## EXERCISE REQUIREMENTS
Wherever a line in the material contains the word "minutes", copy that line.

## DATA SECTION
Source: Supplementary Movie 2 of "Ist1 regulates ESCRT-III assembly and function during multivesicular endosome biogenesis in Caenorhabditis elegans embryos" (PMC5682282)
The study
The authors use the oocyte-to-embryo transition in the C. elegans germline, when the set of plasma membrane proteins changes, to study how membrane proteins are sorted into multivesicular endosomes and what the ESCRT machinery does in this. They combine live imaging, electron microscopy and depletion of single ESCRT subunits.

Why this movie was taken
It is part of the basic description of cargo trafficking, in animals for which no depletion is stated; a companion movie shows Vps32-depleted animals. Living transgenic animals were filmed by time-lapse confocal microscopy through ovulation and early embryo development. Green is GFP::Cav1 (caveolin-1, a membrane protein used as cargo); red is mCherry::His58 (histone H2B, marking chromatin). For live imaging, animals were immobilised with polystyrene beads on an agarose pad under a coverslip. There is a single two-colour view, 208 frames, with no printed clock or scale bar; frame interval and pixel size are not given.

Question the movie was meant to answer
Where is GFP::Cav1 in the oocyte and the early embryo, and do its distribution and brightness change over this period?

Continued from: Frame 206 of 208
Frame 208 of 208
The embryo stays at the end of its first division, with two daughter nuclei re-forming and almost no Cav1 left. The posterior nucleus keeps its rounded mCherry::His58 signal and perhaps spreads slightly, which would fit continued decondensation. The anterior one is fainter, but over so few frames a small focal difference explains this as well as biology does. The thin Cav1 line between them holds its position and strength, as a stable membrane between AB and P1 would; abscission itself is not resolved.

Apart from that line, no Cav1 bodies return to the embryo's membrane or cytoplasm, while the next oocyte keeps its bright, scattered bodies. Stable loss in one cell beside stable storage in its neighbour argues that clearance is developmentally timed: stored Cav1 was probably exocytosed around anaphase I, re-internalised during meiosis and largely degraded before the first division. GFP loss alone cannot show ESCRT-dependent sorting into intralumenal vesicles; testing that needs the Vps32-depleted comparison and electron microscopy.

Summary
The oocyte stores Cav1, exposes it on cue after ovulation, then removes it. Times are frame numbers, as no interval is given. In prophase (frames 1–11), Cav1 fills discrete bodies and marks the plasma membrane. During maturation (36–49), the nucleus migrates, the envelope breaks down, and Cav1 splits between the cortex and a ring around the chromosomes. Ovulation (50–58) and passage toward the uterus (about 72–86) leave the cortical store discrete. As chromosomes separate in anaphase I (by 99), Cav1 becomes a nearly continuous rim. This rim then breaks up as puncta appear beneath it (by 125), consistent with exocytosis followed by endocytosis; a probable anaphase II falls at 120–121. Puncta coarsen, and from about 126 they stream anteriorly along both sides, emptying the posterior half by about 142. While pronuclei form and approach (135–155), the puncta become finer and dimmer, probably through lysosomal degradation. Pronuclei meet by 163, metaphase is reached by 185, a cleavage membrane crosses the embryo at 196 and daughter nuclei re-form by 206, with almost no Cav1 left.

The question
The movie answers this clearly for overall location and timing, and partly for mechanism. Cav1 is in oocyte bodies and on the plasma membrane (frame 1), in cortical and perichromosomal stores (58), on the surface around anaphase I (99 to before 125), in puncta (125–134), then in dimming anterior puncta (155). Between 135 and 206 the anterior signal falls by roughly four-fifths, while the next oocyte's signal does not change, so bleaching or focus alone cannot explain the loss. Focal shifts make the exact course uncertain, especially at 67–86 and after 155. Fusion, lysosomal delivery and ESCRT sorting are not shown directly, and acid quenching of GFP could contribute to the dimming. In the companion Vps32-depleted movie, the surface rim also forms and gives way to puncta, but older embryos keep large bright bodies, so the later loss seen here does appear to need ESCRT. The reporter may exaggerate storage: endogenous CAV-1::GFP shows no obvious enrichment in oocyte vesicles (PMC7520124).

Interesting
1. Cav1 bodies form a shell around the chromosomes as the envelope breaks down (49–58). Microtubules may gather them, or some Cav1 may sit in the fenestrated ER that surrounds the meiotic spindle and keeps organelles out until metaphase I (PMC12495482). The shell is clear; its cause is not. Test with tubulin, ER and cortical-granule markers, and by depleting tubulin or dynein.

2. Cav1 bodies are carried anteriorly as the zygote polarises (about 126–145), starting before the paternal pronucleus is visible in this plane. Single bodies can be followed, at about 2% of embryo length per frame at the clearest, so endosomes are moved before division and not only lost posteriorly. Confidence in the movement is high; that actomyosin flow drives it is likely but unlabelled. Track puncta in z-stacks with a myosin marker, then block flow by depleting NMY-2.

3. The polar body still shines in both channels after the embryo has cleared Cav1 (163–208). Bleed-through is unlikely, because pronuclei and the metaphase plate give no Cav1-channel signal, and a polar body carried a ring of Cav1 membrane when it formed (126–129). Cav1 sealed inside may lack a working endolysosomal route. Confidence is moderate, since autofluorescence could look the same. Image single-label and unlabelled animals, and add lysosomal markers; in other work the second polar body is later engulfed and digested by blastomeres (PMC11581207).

---

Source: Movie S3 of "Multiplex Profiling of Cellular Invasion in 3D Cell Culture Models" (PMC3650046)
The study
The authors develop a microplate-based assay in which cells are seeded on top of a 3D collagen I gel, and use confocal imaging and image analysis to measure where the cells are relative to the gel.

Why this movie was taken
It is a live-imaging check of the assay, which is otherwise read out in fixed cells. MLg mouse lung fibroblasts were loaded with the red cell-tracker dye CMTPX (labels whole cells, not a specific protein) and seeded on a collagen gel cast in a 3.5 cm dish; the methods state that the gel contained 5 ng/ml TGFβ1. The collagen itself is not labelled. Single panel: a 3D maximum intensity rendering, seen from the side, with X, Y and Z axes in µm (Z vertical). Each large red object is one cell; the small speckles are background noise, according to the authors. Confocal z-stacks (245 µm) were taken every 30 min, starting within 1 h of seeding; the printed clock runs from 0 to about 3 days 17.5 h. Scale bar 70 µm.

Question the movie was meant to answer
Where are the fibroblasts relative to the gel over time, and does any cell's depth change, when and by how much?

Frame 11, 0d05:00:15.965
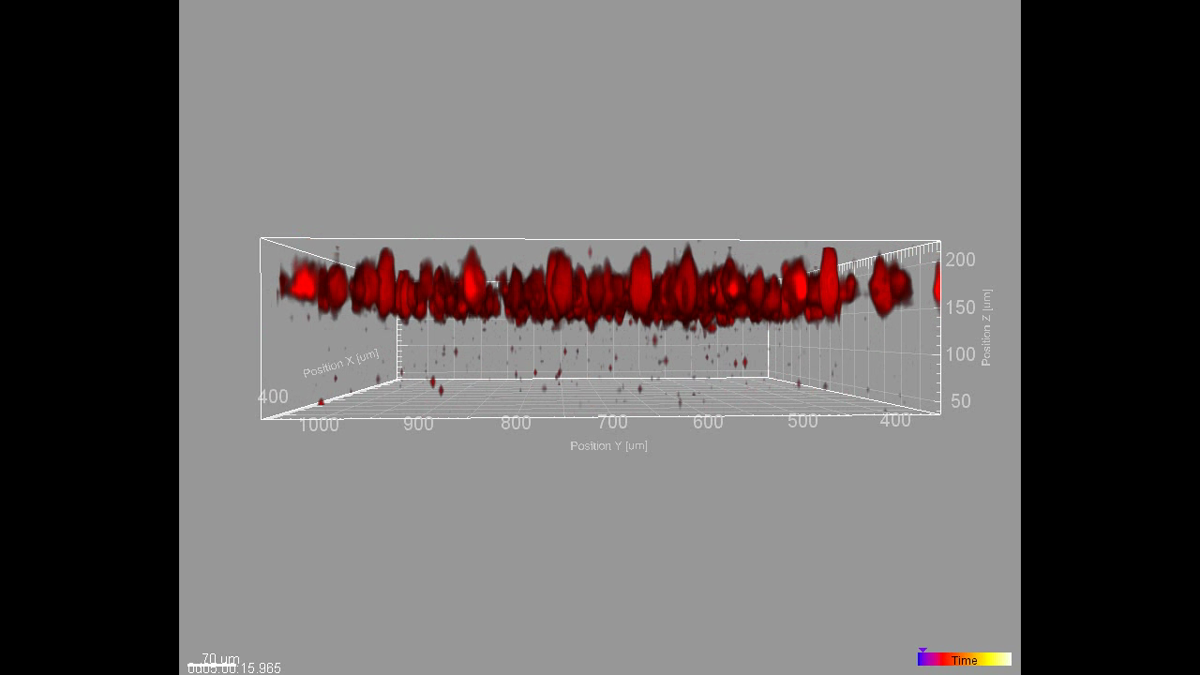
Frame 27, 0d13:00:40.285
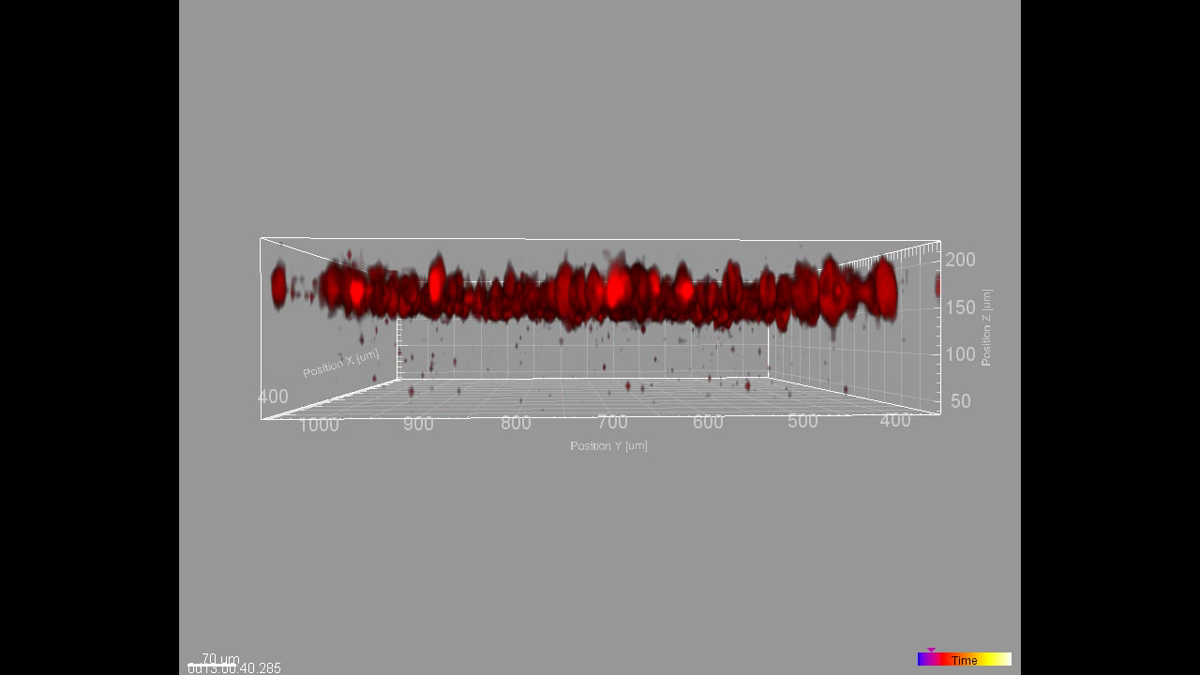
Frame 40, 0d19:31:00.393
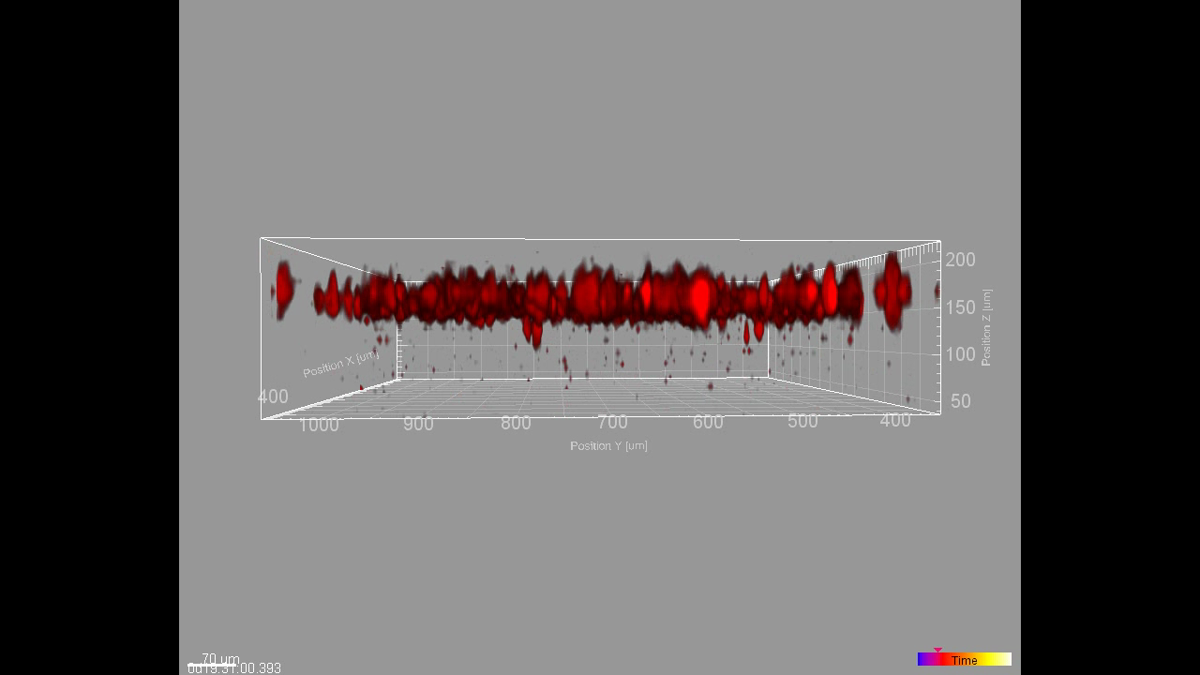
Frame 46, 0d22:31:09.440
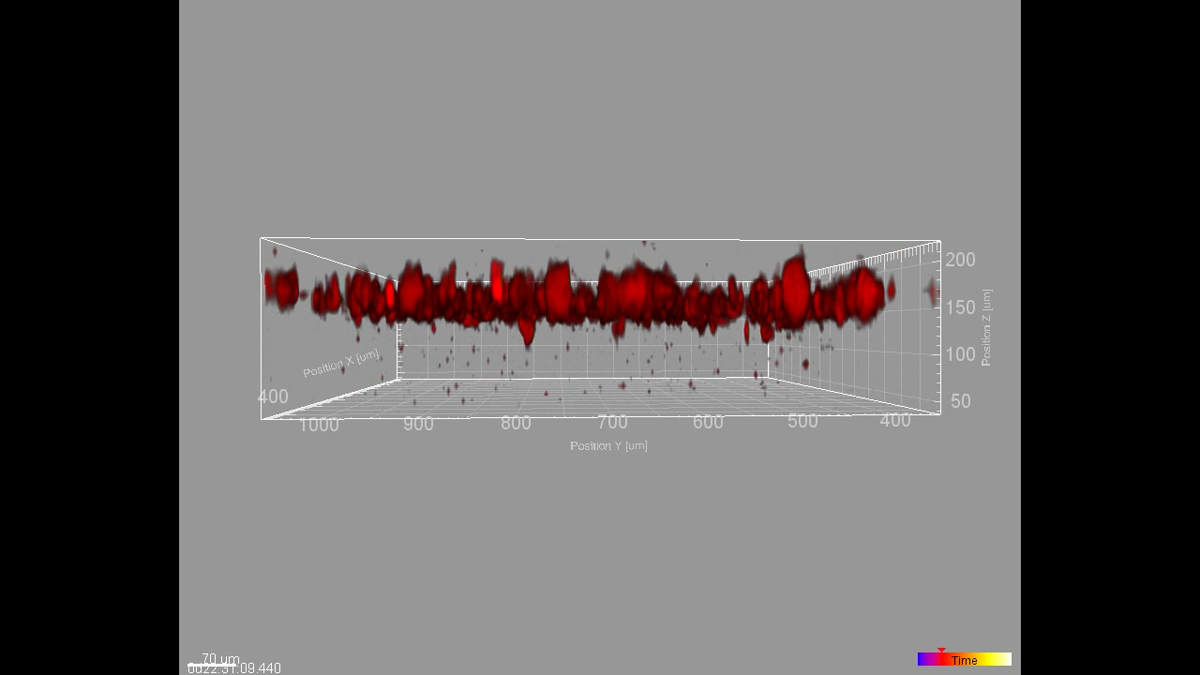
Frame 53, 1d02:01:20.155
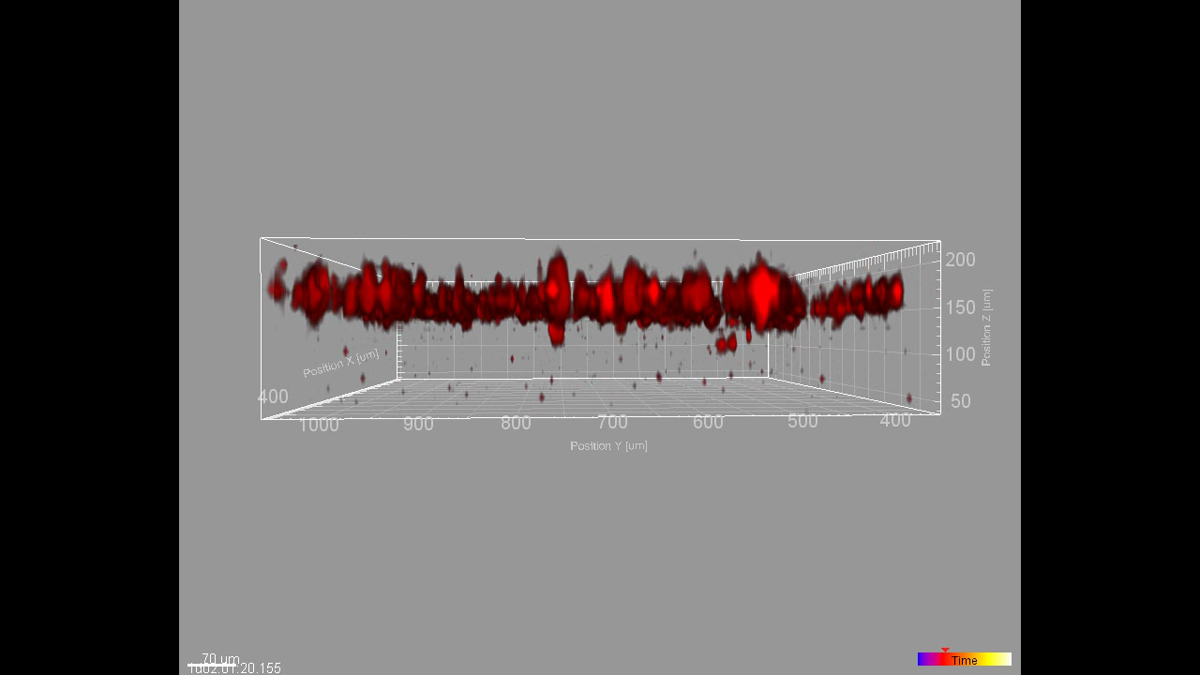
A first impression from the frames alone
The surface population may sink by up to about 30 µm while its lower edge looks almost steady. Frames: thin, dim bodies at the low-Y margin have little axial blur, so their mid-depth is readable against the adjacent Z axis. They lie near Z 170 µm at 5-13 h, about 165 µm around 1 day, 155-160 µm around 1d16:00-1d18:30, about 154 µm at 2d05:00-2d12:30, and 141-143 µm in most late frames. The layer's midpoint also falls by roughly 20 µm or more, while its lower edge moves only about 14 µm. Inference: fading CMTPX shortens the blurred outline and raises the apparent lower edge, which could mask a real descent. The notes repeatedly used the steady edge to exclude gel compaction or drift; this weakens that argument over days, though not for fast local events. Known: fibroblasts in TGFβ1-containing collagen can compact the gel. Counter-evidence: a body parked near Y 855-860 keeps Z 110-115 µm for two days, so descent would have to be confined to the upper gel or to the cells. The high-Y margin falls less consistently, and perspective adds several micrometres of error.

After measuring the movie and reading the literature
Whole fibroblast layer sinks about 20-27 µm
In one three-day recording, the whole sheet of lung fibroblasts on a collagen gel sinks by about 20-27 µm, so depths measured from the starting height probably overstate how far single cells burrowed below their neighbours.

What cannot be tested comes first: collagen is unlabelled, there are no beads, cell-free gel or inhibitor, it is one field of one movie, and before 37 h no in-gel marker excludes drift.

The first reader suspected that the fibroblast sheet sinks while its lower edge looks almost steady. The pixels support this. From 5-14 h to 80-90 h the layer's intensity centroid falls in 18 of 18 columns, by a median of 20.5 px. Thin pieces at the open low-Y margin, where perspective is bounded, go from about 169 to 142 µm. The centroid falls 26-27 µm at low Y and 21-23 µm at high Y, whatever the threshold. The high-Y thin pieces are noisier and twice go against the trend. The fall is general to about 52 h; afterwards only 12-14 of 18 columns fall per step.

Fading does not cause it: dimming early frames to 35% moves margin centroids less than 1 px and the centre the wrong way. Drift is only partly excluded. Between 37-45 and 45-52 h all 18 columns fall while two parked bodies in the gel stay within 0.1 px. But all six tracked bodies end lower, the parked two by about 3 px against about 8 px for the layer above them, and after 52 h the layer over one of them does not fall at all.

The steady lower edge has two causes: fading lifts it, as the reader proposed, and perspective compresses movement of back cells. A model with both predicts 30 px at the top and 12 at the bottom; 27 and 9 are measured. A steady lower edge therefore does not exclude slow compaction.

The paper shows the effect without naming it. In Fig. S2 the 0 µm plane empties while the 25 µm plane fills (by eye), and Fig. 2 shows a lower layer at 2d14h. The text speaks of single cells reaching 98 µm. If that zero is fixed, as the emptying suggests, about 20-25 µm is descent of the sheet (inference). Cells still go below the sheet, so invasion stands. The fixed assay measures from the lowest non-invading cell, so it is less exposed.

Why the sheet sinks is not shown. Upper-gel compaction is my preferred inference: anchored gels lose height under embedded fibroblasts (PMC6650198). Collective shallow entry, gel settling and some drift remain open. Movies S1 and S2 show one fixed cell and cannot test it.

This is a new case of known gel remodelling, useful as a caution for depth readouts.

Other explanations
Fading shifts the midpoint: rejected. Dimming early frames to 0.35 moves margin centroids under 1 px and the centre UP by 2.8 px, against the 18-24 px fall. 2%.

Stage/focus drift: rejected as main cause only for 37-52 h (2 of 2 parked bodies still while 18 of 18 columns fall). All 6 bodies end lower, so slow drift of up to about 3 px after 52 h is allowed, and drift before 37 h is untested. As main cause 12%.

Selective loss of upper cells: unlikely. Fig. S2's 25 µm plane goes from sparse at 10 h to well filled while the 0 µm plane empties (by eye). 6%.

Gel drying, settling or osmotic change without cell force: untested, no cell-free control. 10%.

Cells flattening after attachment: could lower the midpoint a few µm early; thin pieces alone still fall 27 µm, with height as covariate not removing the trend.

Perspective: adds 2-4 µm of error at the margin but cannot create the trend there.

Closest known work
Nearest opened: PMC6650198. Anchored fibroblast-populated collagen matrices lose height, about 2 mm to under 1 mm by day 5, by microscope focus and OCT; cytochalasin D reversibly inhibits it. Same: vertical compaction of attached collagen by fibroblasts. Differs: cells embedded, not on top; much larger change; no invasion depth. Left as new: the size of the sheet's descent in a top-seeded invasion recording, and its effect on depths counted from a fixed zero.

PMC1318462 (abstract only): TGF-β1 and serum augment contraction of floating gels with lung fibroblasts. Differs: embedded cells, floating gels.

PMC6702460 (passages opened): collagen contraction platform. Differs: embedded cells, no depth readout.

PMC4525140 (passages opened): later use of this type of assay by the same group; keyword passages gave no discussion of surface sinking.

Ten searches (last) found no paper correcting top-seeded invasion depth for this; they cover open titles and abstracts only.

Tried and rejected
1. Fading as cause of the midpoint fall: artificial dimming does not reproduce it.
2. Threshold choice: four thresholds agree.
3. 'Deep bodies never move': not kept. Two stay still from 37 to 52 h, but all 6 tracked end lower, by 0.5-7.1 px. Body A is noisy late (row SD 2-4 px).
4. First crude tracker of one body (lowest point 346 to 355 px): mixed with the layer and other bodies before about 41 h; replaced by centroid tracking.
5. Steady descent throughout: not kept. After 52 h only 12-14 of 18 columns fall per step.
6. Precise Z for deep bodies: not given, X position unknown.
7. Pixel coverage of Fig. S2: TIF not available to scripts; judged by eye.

...

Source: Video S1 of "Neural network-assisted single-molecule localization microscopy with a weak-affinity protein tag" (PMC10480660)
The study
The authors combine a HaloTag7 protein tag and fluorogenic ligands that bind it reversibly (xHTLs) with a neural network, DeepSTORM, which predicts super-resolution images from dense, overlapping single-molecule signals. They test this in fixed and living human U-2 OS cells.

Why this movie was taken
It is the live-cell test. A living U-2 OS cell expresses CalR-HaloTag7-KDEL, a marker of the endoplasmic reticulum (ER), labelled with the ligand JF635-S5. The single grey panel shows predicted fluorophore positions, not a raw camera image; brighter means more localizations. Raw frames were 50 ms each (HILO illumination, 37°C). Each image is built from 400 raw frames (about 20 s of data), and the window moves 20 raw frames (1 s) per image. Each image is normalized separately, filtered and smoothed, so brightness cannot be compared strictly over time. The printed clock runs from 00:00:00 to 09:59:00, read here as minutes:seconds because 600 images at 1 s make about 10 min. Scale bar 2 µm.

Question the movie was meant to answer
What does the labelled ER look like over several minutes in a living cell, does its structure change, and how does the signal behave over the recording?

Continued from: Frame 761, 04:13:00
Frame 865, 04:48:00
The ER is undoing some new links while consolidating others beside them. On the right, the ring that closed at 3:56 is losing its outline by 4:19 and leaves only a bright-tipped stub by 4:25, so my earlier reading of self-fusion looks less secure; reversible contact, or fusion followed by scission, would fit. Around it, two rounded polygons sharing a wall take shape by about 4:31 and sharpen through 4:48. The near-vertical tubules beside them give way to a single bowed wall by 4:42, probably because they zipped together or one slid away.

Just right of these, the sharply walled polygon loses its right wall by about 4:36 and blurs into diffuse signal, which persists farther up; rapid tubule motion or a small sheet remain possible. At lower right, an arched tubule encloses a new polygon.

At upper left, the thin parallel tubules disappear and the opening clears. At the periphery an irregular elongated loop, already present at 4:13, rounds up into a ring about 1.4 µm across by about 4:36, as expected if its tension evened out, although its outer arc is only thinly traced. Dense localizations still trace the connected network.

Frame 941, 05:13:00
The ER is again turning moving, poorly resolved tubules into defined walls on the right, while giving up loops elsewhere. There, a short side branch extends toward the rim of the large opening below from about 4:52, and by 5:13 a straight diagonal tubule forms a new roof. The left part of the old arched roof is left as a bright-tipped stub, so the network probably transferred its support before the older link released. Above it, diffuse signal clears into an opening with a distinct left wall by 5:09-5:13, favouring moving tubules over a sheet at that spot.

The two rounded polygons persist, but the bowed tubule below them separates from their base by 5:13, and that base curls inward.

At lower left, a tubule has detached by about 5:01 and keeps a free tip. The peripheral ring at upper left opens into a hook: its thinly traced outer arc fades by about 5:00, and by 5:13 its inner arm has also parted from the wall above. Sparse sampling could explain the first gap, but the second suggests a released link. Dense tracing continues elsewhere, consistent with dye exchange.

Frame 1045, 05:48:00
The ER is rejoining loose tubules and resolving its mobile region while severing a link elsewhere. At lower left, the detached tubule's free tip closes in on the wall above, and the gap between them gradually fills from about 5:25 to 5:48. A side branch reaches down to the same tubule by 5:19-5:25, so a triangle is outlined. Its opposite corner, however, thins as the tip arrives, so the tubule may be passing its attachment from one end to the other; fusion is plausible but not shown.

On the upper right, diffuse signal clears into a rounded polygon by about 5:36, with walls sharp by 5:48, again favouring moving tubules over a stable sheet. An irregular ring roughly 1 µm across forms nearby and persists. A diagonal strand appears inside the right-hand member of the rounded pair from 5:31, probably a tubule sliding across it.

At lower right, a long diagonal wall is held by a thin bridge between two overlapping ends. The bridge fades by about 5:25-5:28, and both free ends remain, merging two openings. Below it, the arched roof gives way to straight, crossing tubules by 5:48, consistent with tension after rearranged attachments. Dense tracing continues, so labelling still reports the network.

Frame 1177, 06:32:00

## SOLUTION
It is the live-cell test. A living U-2 OS cell expresses CalR-HaloTag7-KDEL, a marker of the endoplasmic reticulum (ER), labelled with the ligand JF635-S5. The single grey panel shows predicted fluorophore positions, not a raw camera image; brighter means more localizations. Raw frames were 50 ms each (HILO illumination, 37°C). Each image is built from 400 raw frames (about 20 s of data), and the window moves 20 raw frames (1 s) per image. Each image is normalized separately, filtered and smoothed, so brightness cannot be compared strictly over time. The printed clock runs from 00:00:00 to 09:59:00, read here as minutes:seconds because 600 images at 1 s make about 10 min. Scale bar 2 µm.
What does the labelled ER look like over several minutes in a living cell, does its structure change, and how does the signal behave over the recording?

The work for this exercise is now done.